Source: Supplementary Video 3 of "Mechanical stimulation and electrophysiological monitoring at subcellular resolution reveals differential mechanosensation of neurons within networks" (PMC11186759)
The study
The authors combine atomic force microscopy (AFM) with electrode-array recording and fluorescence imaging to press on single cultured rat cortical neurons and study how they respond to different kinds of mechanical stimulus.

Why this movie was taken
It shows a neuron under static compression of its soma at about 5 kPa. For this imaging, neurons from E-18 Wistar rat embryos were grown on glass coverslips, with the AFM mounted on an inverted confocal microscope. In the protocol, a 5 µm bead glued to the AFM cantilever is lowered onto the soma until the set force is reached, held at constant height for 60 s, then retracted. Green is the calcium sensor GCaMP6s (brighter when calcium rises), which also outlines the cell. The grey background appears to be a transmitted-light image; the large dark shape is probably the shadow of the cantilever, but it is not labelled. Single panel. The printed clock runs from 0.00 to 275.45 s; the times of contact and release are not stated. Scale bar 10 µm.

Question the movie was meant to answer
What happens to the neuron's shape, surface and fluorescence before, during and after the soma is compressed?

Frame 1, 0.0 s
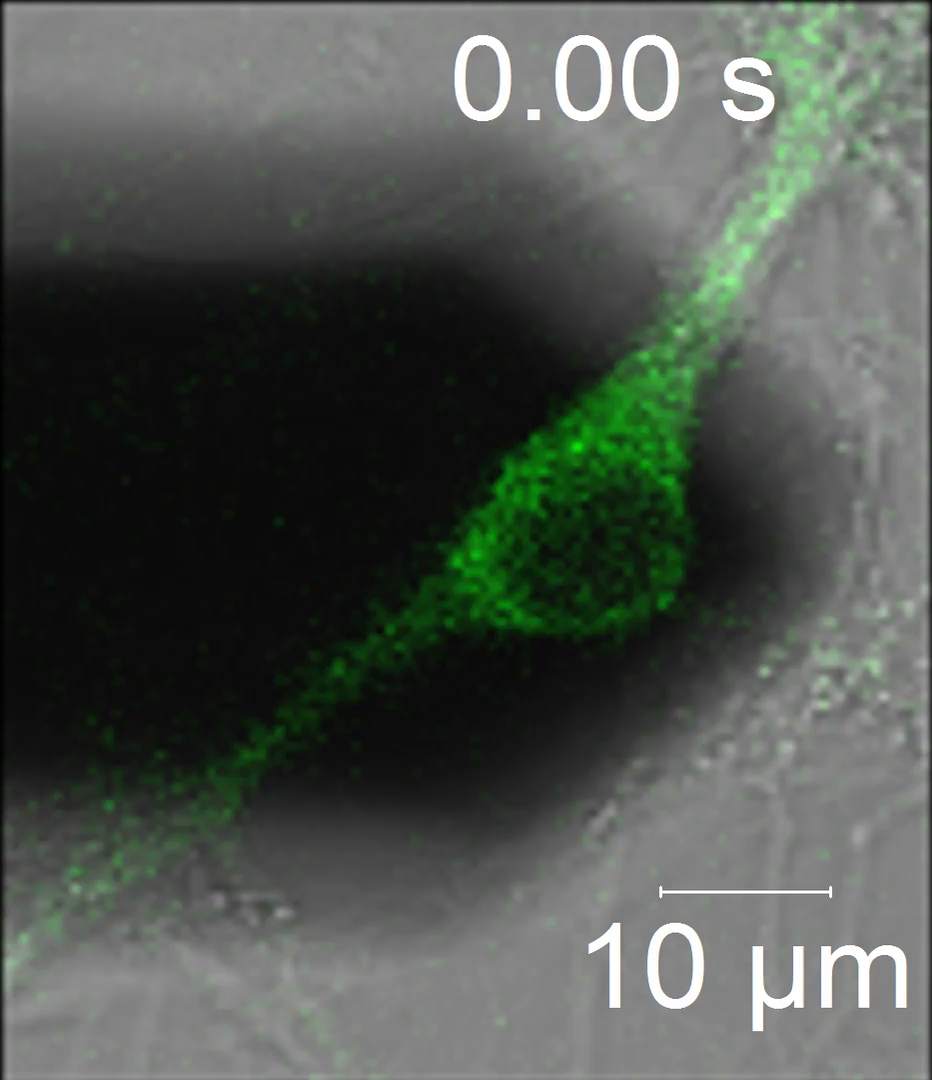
This cultured cortical neuron keeps its resting cytosolic calcium very low, typically around 100 nM, by pumping calcium out of the cell and into the ER, so that a brief influx can act as a signal. Firing opens voltage-gated channels. Pressing the soma could also admit calcium through stretch-activated channels, or through a membrane leak if the surface tears. What resists the load is the plasma membrane with its actin-spectrin cortex, the cytoplasm with its microtubules and neurofilaments, and the stiffer nucleus. The bead at about 5 kPa tests whether these parts deform and recover, and whether calcium homeostasis holds.

At this point the neuron looks intact and probably at rest. The soma, roughly 14 µm across, tapers smoothly into a thick process, probably the main dendrite, and a thinner one at the opposite end, with no blebs or breaks. GCaMP6s fills the cytoplasm at modest, grainy brightness and is largely absent from the rounded nucleus, which sits to one side of the soma. This exclusion fits a sensor carrying a nuclear export signal and an intact nuclear envelope. One frame cannot establish the calcium baseline. The probable cantilever already overlies the soma, but its shadow does not show whether the bead is touching.

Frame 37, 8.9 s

====================

With the pictures omitted, the records above are to be repeated exactly.

COMPLETED EXERCISE
Source: Supplementary Video 3 of "Mechanical stimulation and electrophysiological monitoring at subcellular resolution reveals differential mechanosensation of neurons within networks" (PMC11186759)
The study
The authors combine atomic force microscopy (AFM) with electrode-array recording and fluorescence imaging to press on single cultured rat cortical neurons and study how they respond to different kinds of mechanical stimulus.

Why this movie was taken
It shows a neuron under static compression of its soma at about 5 kPa. For this imaging, neurons from E-18 Wistar rat embryos were grown on glass coverslips, with the AFM mounted on an inverted confocal microscope. In the protocol, a 5 µm bead glued to the AFM cantilever is lowered onto the soma until the set force is reached, held at constant height for 60 s, then retracted. Green is the calcium sensor GCaMP6s (brighter when calcium rises), which also outlines the cell. The grey background appears to be a transmitted-light image; the large dark shape is probably the shadow of the cantilever, but it is not labelled. Single panel. The printed clock runs from 0.00 to 275.45 s; the times of contact and release are not stated. Scale bar 10 µm.

Question the movie was meant to answer
What happens to the neuron's shape, surface and fluorescence before, during and after the soma is compressed?

Frame 1, 0.0 s
This cultured cortical neuron keeps its resting cytosolic calcium very low, typically around 100 nM, by pumping calcium out of the cell and into the ER, so that a brief influx can act as a signal. Firing opens voltage-gated channels. Pressing the soma could also admit calcium through stretch-activated channels, or through a membrane leak if the surface tears. What resists the load is the plasma membrane with its actin-spectrin cortex, the cytoplasm with its microtubules and neurofilaments, and the stiffer nucleus. The bead at about 5 kPa tests whether these parts deform and recover, and whether calcium homeostasis holds.

At this point the neuron looks intact and probably at rest. The soma, roughly 14 µm across, tapers smoothly into a thick process, probably the main dendrite, and a thinner one at the opposite end, with no blebs or breaks. GCaMP6s fills the cytoplasm at modest, grainy brightness and is largely absent from the rounded nucleus, which sits to one side of the soma. This exclusion fits a sensor carrying a nuclear export signal and an intact nuclear envelope. One frame cannot establish the calcium baseline. The probable cantilever already overlies the soma, but its shadow does not show whether the bead is touching.

Frame 37, 8.9 s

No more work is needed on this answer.